Plainly, my decision to keep heading for the summit before picking up my third oxygen bottle was reckless, irresponsible, and incredibly stupid. I needlessly endangered not only myself, but other people on the mountain, too. Tracy is right about this.
I also need to acknowledge another one of the genuine errors Tracy identified in my book. He found it in the final sentence excerpted above, in which I wrote “But now it was already after 1:00….” At the 6:26 mark in his video, Tracy says:
In Krakauer’s book he claims to have climbed from the bottom of the Hillary Step to the summit in less than 12 minutes…. So either Krakauer climbed that section four times faster than some of the best climbers in the world or he is inventing his climb to push his narrative.
I’m grateful to Tracy for pointing out this error. Clearly, I could not have ascended the from the base of the Hillary Step to the summit in twelve minutes. But he is mistaken when he suggests that I ever claimed to have done so in my book or anywhere else to advance a narrative. The confusion was the result of an inadvertent typo. When I typed “1:00” in the sentence above as I was writing the manuscript for my book, I had meant to type “12:00,” which was the correct time, but I accidentally dropped the “2.” This typo resulted in the time being erroneously published as “1:00.” I have no excuse for not catching this embarrassing blunder until Tracy discovered it.
And while I’m acknowledging genuine errors Tracy has identified in Into Thin Air, here are three more:
· In Chapter Two I wrote, “In 1924 [George] Mallory was thirty-eight [years old when he died attempting to reach the summit of Everest]….” This is incorrect. Mallory was born on June 18, 1886, and probably died on June 8 or June 9, 1924. He therefore perished at least nine days before he reached the age of 38.
· In Chapter Thirteen I wrote, “The Montenegrins, who’d gotten even higher [than Göran Kropp, the Swedish Soloist who ascended to within 350 feet of the top on May 3], had installed some fixed line [on May 9], but in their inexperience they’d used all they had in the first 1,400 feet above the South Col, wasting it on relatively gentle slopes where it wasn’t really needed.” I should not have written this.

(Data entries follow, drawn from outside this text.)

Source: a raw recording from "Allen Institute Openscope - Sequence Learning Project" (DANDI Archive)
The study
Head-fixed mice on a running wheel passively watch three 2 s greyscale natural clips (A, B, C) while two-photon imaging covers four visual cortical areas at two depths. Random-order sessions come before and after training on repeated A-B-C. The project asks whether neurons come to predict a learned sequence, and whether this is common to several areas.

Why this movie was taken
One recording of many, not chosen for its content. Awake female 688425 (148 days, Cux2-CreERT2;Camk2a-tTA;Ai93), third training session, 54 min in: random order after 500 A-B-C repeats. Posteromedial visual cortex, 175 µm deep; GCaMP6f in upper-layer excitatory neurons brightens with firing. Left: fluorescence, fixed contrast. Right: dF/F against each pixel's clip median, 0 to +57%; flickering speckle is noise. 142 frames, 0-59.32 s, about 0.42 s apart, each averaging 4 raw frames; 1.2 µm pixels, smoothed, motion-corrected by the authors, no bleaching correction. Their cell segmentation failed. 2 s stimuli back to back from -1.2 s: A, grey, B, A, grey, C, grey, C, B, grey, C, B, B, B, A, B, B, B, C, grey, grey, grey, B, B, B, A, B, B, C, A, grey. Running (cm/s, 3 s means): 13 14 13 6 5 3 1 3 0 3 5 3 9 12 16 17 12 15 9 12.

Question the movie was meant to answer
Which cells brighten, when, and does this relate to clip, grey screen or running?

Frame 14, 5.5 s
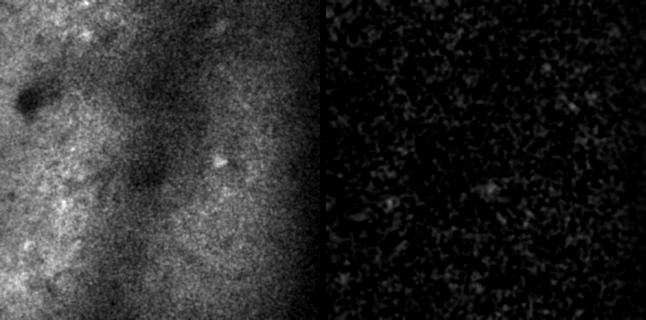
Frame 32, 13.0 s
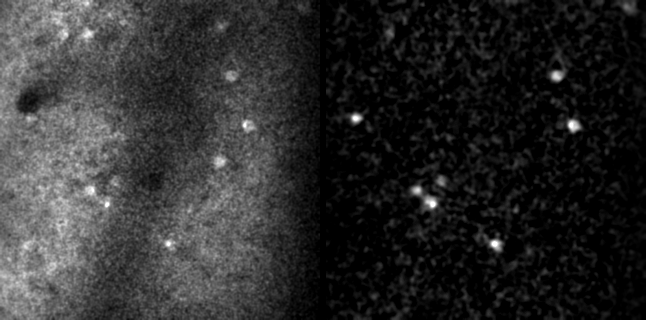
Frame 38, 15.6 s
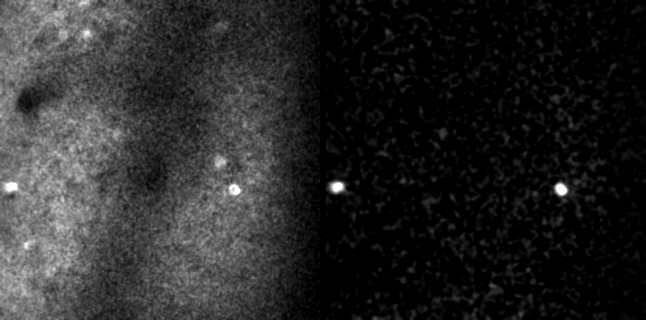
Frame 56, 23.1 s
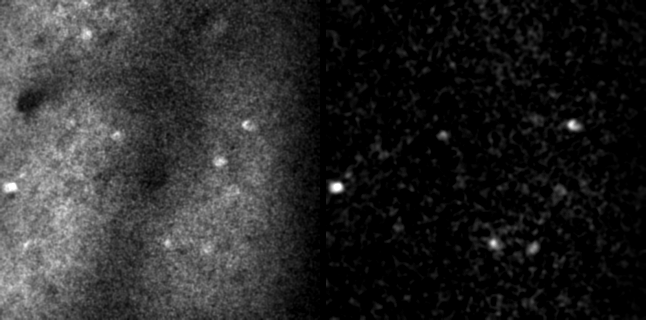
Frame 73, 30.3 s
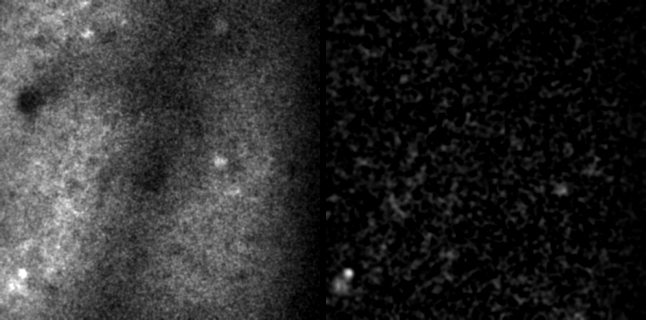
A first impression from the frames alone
The tail of the B relay survives in the first B of the pair block, so only part of the sequence was swapped. Seen: at 16.8 s, as the first pair-dominated B ends, the corner cell and an inner-column cell brighten, the top-edge cell shows a truncated signal, and the crescent cell is faintly up. The same places brighten at the end of other Bs (4.6-5.0, 44.6-45.0, 46.7-47.1, 48.8 s; the top-edge cell also at 54.7 s). At 26.9 s, the end of the third B in a row, most of them are absent. The notes treat the two sets as alternatives. Inference: the early and middle steps were exchanged while the end step persisted at least once, which is hard to explain by a global gating or plane shift, and would fit a change of gaze that affects only some receptive fields or some moments of the clip.

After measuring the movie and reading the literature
A film clip's ending can outlast changed openings
In one mouse's visual cortex, a repeated 2-second film clip lost its usual opening activity on five showings in a row; cells marking the end of the clip still fired clearly on the first and last of these five but were nearly silent on the three between, and the cause is unknown.

Limits first. The cause is untested: no eye or pupil data were available. The event is one episode in one mouse, with two informative edge trials, and groups were defined after looking. Several measurements went against my first reading; they are given below.

The first reader said that when clip B began to recruit a bright 'pair' of cells instead of its usual relay, the end-of-B cells still fired at 16.8 s. Two of the four named places are right: the top-edge and corner cells fire within their ordinary range (z 6.0 and 8.4) and are silent in the next three Bs (z at most 1.6). They do not respond at 16 non-B stimuli. The other two spots are neighbouring cells, and several late places stay silent at 14.8.

The needed independent test uses end-of-B maps from two earlier sessions of the same field, with pair cells masked and the two edge cells outside the crop. They match this movie at 14.8 s (r 0.25, 0.18) and 28.8 s (0.32, 0.26) within the range of the eight ordinary Bs (0.12-0.32), but only weakly in the three Bs between (0.04-0.08; non-B maximum 0.02). This movie's own template gives a weaker 14.8 result (0.16, or 0.07 without the edge cells). The relay's early and mid templates are at null in all five. So the ending was retained in 2 of 5 altered trials. The last edge trial has only one pair cell and could be a missed opening rather than a swap.

Do other days show the same? The stable ending does: 10 of 10 Bs. The pair opening does not hold as a population pattern: 6 of 10 early, 3 of 10 once two cells are masked. In one other session two relay places respond to B together with the right pair cell, so the sets are not intrinsically exclusive. I withdraw the idea that the pair opening is this mouse's usual one.

Why? No rigid motion; a weak structural difference leaves a small focus change possible. Running speed alone does not separate the trials. C also changes cells, A does not clearly. Gaze fits but is inference.

Averaging four raw frames blurs timing to about 0.4 s and puts the 16.8 s frame across the B-grey boundary; it cannot choose which cells fire. The result holds when frame times shift by 0.2 s, weakest 0.09.

The nearest opened paper is PMC8397750: movie episodes in V1 vary separately over weeks. PMC9481246 ties repeat similarity to state. What remains new is a small PM example of a lost opening with a kept ending within a minute.

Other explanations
1. Arousal/locomotion. For: block at 0-3 cm/s. Against: Bs at 30.8 and 32.8 s (3-5 cm/s) are ordinary; pair cells fire in other sessions during running (metadata). Pupil not available. 30%.
2. Focal-plane change. For: weak reproducible structural difference in inactive pixels, block against rest (split-half r 0.18; control window 0.08), and slightly lower window-to-window structural correlation between about 6-27 s and later windows. Against: steady static cell (ratio 1.42-1.46), structural correlation 0.896 in both, ending back at 14.8 and 28.8. Not excluded; 10%.
3. Grey-onset or generic offset response: group means at 16 non-B stimuli stay at or below 0.45 (0.77 for the column pair). Rejected for top, corner and column; possible for (227,71).
4. Wrong cells at 16.8 s: true for 2 of 4 named places.
5. Whole relay weakly mixed in at the edges: early and mid are at null in 2 of 2 edge trials, but ordinary early match is itself variable (down to 0.09), so a weak or missed opening on a trial is not excluded. At 28.8 this may be simply a missed opening rather than a swap. 25%.
6. Sequence learning: late template and pair cells are already present in the pre-training session, so learning is not needed for them.

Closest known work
- PMC8397750 (opened by keyword), nearest: mouse V1 movie responses come in brief episodes; different episodes vary in different patterns across weeks. Same: parts of a clip vary separately. Differs: V1, weeks, within-cell gain. Left as new: a changed opening with a retained ending on single trials within a minute, in PM, in one mouse.
- PMC9481246 (opened by keyword): similarity of movie repeats depends on behavioural state; pupil-centre shifts examined. No kept-ending case in the passages read.
- PMC8397766 (opened by keyword): V1 movie drift over weeks, not explained by eye movements; speaks against assuming gaze.
- PMC10506534 (opened by keyword): saccade-responsive cells are common in PM; makes gaze plausible only.
- PMC10619982 (opened by keyword): movie tuning persists across running and pupil states.
- PMC12685297 (abstract only): differing ensembles to repeated sounds.

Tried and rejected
- Rigid motion: at most 0.2 px; repeated frames: none (minimum difference 8.6), a check. Saturation: under 0.04% of pixels in either panel; pair-cell peaks clip at display white, so their size is not measured.
- Grey-onset response: rejected for top, corner and column cells.
- My own claim that the pair opening is general on other days: rejected as a population claim, since masking two cells leaves 3 of 10 early.
- Carried only by edge cells: main template with them masked leaves 0.07 at 14.8 (against), but independent templates without them give 0.18-0.25 (for).
- Carried by residual pair-cell glow: rejected by masking; without masking, block trials looked falsely raised (0.06-0.19; 0.04-0.08 masked).
- Misregistration between sessions: shifted-map null maximum 0.12 against 0.40 and 0.43.
- Cannot be run: eye position, pupil, raw frames, more of the session.
- Processing: each frame averages 4 raw frames (0.42 s), so order within about 0.4 s is unreliable and the 16.8 s frame straddles B and grey. The clip-median dF/F cannot create it, since traces come from the left panel with local background removed. A 59 s excerpt gives only five altered Bs.

It was presumptuous of me to speculate they’d “wasted” all of their fixed line by installing it well below the Southeast Ridge and Hillary Step. It’s likely they were still carrying enough rope to fix the Hillary Step when they turned around below it because of high wind. Furthermore, I was very grateful for the rope they’d fixed as I descended from the Balcony to the South Col into the rapidly intensifying storm on May 10, when I was exhausted and out of bottled oxygen.
· In Chapter Seventeen I wrote, “Both Ang Dorje and Lhakpa [Chhiri] were cold and wasted from climbing to the summit and back just the day before [when they headed up from the South Col on May 11 to attempt to rescue Rob Hall from the South Summit].” This is incorrect. Although Ang Dorje reached the top on May 10, Lhakpa Chhiri turned around at the South Summit.
I owe thanks to Michael Tracy for pointing out all of the errors above. I will correct them in the next edition of Into Thin Air.